§ **Exercise instructions**: Omitting the images, transcribe the records below exactly as they stand.

<<<<

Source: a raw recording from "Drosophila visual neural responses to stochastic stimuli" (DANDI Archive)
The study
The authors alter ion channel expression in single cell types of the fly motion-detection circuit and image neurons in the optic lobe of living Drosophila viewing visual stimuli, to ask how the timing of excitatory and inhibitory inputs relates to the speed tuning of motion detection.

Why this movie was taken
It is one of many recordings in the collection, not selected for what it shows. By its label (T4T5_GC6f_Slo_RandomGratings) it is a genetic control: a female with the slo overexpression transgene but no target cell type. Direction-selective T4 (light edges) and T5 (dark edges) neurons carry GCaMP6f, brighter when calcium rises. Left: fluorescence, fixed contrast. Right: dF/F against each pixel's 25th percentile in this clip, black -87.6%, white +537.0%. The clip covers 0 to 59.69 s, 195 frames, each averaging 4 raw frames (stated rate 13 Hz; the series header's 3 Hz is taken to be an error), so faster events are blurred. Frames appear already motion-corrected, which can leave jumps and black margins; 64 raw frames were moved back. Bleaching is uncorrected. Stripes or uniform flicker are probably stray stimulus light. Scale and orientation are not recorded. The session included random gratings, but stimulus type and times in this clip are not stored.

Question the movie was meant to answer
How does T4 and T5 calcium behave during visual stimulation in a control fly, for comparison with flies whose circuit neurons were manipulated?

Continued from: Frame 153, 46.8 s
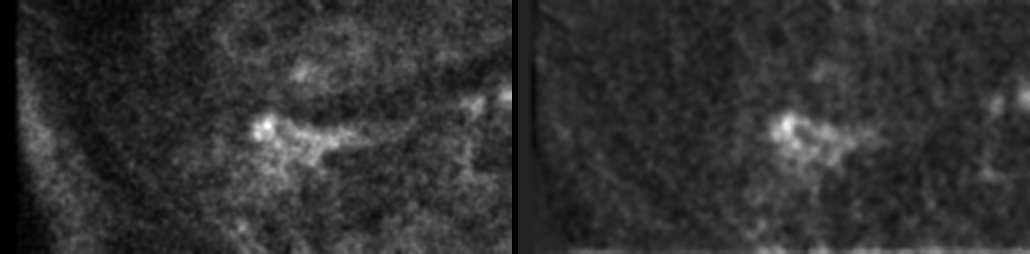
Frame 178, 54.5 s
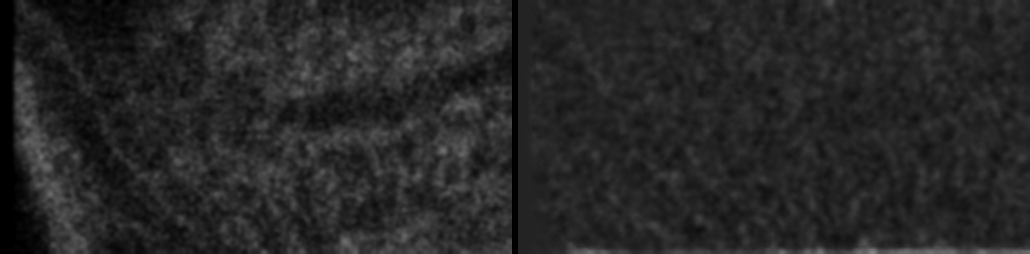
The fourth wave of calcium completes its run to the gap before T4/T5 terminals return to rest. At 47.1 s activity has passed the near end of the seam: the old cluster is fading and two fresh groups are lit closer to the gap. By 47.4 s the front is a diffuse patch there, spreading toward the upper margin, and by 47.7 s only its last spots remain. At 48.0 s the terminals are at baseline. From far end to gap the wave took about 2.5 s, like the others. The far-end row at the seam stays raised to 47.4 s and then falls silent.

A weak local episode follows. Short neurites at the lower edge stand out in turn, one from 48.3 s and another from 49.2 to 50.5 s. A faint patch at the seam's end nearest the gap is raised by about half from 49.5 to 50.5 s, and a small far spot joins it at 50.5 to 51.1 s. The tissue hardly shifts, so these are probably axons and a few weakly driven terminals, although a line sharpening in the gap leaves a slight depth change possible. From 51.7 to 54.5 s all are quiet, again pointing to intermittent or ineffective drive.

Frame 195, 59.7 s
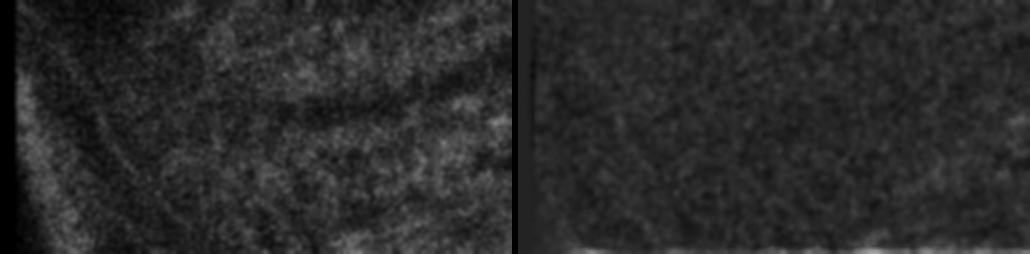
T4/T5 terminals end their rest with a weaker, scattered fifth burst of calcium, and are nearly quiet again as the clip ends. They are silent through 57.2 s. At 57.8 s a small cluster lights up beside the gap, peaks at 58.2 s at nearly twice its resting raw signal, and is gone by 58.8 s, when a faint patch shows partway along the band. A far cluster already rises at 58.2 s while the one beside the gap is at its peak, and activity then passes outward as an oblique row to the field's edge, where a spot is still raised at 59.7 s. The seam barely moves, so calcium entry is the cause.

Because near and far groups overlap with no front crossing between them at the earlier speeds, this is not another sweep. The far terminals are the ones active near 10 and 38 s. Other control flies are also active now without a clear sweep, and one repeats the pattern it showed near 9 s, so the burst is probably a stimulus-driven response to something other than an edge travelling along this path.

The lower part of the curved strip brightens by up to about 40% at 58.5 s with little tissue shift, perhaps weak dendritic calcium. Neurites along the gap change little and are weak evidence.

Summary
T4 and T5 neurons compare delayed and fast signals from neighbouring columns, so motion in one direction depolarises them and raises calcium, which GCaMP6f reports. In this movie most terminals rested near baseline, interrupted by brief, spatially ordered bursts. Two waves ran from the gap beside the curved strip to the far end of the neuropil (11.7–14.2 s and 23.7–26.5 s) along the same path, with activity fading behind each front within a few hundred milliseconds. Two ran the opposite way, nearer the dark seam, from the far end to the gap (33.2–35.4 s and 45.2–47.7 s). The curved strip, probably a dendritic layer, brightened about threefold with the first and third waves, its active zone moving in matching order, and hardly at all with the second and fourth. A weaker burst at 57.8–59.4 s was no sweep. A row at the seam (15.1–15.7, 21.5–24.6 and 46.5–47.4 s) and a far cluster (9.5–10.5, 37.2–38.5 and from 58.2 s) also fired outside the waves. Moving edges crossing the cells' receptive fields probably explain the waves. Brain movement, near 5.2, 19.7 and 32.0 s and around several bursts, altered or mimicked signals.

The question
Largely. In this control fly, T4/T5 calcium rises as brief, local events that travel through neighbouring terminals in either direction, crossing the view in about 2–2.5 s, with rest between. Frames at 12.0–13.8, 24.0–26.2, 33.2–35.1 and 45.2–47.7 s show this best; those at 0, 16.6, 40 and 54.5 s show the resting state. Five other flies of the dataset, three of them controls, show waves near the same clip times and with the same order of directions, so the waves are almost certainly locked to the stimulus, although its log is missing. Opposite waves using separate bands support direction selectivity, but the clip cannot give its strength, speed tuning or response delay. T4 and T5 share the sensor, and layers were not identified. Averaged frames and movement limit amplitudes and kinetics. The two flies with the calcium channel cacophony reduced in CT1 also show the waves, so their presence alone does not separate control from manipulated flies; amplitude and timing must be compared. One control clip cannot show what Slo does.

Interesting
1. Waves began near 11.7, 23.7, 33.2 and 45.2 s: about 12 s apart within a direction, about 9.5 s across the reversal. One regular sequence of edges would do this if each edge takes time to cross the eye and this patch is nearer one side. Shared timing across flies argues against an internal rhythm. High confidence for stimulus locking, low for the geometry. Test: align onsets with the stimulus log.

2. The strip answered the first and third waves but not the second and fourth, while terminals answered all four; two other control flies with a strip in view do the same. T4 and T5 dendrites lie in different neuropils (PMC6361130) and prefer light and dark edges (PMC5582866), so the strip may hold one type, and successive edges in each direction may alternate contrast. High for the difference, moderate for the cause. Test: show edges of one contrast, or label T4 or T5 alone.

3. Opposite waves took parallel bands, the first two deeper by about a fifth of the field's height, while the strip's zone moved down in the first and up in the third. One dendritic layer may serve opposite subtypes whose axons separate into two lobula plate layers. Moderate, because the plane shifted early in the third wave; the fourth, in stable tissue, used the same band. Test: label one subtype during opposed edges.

>>>>

§ **Answer area**:
Source: a raw recording from "Drosophila visual neural responses to stochastic stimuli" (DANDI Archive)
The study
The authors alter ion channel expression in single cell types of the fly motion-detection circuit and image neurons in the optic lobe of living Drosophila viewing visual stimuli, to ask how the timing of excitatory and inhibitory inputs relates to the speed tuning of motion detection.

Why this movie was taken
It is one of many recordings in the collection, not selected for what it shows. By its label (T4T5_GC6f_Slo_RandomGratings) it is a genetic control: a female with the slo overexpression transgene but no target cell type. Direction-selective T4 (light edges) and T5 (dark edges) neurons carry GCaMP6f, brighter when calcium rises. Left: fluorescence, fixed contrast. Right: dF/F against each pixel's 25th percentile in this clip, black -87.6%, white +537.0%. The clip covers 0 to 59.69 s, 195 frames, each averaging 4 raw frames (stated rate 13 Hz; the series header's 3 Hz is taken to be an error), so faster events are blurred. Frames appear already motion-corrected, which can leave jumps and black margins; 64 raw frames were moved back. Bleaching is uncorrected. Stripes or uniform flicker are probably stray stimulus light. Scale and orientation are not recorded. The session included random gratings, but stimulus type and times in this clip are not stored.

Question the movie was meant to answer
How does T4 and T5 calcium behave during visual stimulation in a control fly, for comparison with flies whose circuit neurons were manipulated?

Continued from: Frame 153, 46.8 s
Frame 178, 54.5 s
The fourth wave of calcium completes its run to the gap before T4/T5 terminals return to rest. At 47.1 s activity has passed the near end of the seam: the old cluster is fading and two fresh groups are lit closer to the gap. By 47.4 s the front is a diffuse patch there, spreading toward the upper margin, and by 47.7 s only its last spots remain. At 48.0 s the terminals are at baseline. From far end to gap the wave took about 2.5 s, like the others. The far-end row at the seam stays raised to 47.4 s and then falls silent.

A weak local episode follows. Short neurites at the lower edge stand out in turn, one from 48.3 s and another from 49.2 to 50.5 s. A faint patch at the seam's end nearest the gap is raised by about half from 49.5 to 50.5 s, and a small far spot joins it at 50.5 to 51.1 s. The tissue hardly shifts, so these are probably axons and a few weakly driven terminals, although a line sharpening in the gap leaves a slight depth change possible. From 51.7 to 54.5 s all are quiet, again pointing to intermittent or ineffective drive.

Frame 195, 59.7 s
T4/T5 terminals end their rest with a weaker, scattered fifth burst of calcium, and are nearly quiet again as the clip ends. They are silent through 57.2 s. At 57.8 s a small cluster lights up beside the gap, peaks at 58.2 s at nearly twice its resting raw signal, and is gone by 58.8 s, when a faint patch shows partway along the band. A far cluster already rises at 58.2 s while the one beside the gap is at its peak, and activity then passes outward as an oblique row to the field's edge, where a spot is still raised at 59.7 s. The seam barely moves, so calcium entry is the cause.

Because near and far groups overlap with no front crossing between them at the earlier speeds, this is not another sweep. The far terminals are the ones active near 10 and 38 s. Other control flies are also active now without a clear sweep, and one repeats the pattern it showed near 9 s, so the burst is probably a stimulus-driven response to something other than an edge travelling along this path.

The lower part of the curved strip brightens by up to about 40% at 58.5 s with little tissue shift, perhaps weak dendritic calcium. Neurites along the gap change little and are weak evidence.

Summary
T4 and T5 neurons compare delayed and fast signals from neighbouring columns, so motion in one direction depolarises them and raises calcium, which GCaMP6f reports. In this movie most terminals rested near baseline, interrupted by brief, spatially ordered bursts. Two waves ran from the gap beside the curved strip to the far end of the neuropil (11.7–14.2 s and 23.7–26.5 s) along the same path, with activity fading behind each front within a few hundred milliseconds. Two ran the opposite way, nearer the dark seam, from the far end to the gap (33.2–35.4 s and 45.2–47.7 s). The curved strip, probably a dendritic layer, brightened about threefold with the first and third waves, its active zone moving in matching order, and hardly at all with the second and fourth. A weaker burst at 57.8–59.4 s was no sweep. A row at the seam (15.1–15.7, 21.5–24.6 and 46.5–47.4 s) and a far cluster (9.5–10.5, 37.2–38.5 and from 58.2 s) also fired outside the waves. Moving edges crossing the cells' receptive fields probably explain the waves. Brain movement, near 5.2, 19.7 and 32.0 s and around several bursts, altered or mimicked signals.

The question
Largely. In this control fly, T4/T5 calcium rises as brief, local events that travel through neighbouring terminals in either direction, crossing the view in about 2–2.5 s, with rest between. Frames at 12.0–13.8, 24.0–26.2, 33.2–35.1 and 45.2–47.7 s show this best; those at 0, 16.6, 40 and 54.5 s show the resting state. Five other flies of the dataset, three of them controls, show waves near the same clip times and with the same order of directions, so the waves are almost certainly locked to the stimulus, although its log is missing. Opposite waves using separate bands support direction selectivity, but the clip cannot give its strength, speed tuning or response delay. T4 and T5 share the sensor, and layers were not identified. Averaged frames and movement limit amplitudes and kinetics. The two flies with the calcium channel cacophony reduced in CT1 also show the waves, so their presence alone does not separate control from manipulated flies; amplitude and timing must be compared. One control clip cannot show what Slo does.

Interesting
1. Waves began near 11.7, 23.7, 33.2 and 45.2 s: about 12 s apart within a direction, about 9.5 s across the reversal. One regular sequence of edges would do this if each edge takes time to cross the eye and this patch is nearer one side. Shared timing across flies argues against an internal rhythm. High confidence for stimulus locking, low for the geometry. Test: align onsets with the stimulus log.

2. The strip answered the first and third waves but not the second and fourth, while terminals answered all four; two other control flies with a strip in view do the same. T4 and T5 dendrites lie in different neuropils (PMC6361130) and prefer light and dark edges (PMC5582866), so the strip may hold one type, and successive edges in each direction may alternate contrast. High for the difference, moderate for the cause. Test: show edges of one contrast, or label T4 or T5 alone.

3. Opposite waves took parallel bands, the first two deeper by about a fifth of the field's height, while the strip's zone moved down in the first and up in the third. One dendritic layer may serve opposite subtypes whose axons separate into two lobula plate layers. Moderate, because the plane shifted early in the third wave; the fourth, in stable tissue, used the same band. Test: label one subtype during opposed edges.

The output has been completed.